BEGIN
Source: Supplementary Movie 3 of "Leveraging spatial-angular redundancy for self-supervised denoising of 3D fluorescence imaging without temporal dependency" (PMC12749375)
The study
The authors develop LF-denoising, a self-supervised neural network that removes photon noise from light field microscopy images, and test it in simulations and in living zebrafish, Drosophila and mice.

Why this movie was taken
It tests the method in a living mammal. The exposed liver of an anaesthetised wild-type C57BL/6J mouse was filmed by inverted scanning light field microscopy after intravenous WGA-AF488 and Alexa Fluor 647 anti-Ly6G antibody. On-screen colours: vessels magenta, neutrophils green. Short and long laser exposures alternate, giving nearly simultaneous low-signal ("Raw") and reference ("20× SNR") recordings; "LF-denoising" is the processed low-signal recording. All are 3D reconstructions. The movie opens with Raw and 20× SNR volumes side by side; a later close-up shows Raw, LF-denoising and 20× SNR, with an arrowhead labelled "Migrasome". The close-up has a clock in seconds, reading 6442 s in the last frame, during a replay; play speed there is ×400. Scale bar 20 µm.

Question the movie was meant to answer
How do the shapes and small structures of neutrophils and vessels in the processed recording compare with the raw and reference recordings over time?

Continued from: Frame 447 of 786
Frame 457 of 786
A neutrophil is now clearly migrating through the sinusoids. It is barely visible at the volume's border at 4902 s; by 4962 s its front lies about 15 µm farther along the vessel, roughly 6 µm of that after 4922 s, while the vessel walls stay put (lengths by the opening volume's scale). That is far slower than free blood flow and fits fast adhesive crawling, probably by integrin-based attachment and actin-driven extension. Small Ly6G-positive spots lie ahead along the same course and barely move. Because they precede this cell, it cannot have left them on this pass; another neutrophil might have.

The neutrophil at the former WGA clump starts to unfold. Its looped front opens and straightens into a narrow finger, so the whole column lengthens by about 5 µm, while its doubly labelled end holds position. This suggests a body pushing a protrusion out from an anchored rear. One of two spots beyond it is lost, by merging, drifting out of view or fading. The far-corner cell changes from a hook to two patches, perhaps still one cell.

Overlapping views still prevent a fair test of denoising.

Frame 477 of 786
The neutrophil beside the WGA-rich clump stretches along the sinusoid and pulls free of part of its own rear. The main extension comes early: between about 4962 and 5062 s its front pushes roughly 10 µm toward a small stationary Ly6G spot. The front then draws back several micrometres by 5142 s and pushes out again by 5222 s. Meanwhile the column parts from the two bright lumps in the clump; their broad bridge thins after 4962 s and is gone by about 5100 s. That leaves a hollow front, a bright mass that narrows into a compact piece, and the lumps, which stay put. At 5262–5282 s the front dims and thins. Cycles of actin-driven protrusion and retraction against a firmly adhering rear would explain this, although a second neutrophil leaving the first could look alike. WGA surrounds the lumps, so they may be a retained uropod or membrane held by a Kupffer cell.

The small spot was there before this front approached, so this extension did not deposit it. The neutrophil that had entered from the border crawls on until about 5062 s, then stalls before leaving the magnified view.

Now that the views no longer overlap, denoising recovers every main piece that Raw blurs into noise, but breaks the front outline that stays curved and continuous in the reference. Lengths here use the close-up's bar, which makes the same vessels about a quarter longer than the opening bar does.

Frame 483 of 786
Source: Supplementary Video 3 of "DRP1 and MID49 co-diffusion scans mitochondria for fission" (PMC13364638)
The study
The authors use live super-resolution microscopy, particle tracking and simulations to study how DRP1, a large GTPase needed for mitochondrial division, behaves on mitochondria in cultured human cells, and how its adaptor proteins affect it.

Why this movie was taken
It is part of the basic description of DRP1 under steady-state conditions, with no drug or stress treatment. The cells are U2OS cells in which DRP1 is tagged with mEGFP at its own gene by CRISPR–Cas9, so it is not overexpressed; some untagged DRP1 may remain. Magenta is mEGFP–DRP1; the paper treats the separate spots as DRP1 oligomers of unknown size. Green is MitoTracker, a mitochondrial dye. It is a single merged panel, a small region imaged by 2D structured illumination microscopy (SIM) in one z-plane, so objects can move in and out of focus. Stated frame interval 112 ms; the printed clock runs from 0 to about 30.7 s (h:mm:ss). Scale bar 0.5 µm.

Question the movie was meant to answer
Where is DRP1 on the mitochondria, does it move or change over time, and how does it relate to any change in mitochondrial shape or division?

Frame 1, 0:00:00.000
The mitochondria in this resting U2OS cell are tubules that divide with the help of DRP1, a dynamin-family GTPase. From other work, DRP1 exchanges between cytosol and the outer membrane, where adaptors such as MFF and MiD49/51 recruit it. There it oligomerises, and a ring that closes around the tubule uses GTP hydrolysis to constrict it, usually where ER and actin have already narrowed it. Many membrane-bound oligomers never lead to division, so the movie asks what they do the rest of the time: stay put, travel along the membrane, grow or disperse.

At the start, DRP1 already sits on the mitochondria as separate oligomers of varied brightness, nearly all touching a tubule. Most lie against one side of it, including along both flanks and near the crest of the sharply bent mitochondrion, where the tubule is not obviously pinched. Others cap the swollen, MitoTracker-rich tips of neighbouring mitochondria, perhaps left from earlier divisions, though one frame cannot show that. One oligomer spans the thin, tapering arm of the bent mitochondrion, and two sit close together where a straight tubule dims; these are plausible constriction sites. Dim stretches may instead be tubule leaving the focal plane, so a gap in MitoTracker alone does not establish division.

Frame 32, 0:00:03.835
END
TASK TO CARRY OUT
Whenever a line of the material holds the word "Supplementary", copy it out.

WORKED SOLUTION
Source: Supplementary Movie 3 of "Leveraging spatial-angular redundancy for self-supervised denoising of 3D fluorescence imaging without temporal dependency" (PMC12749375)
Source: Supplementary Video 3 of "DRP1 and MID49 co-diffusion scans mitochondria for fission" (PMC13364638)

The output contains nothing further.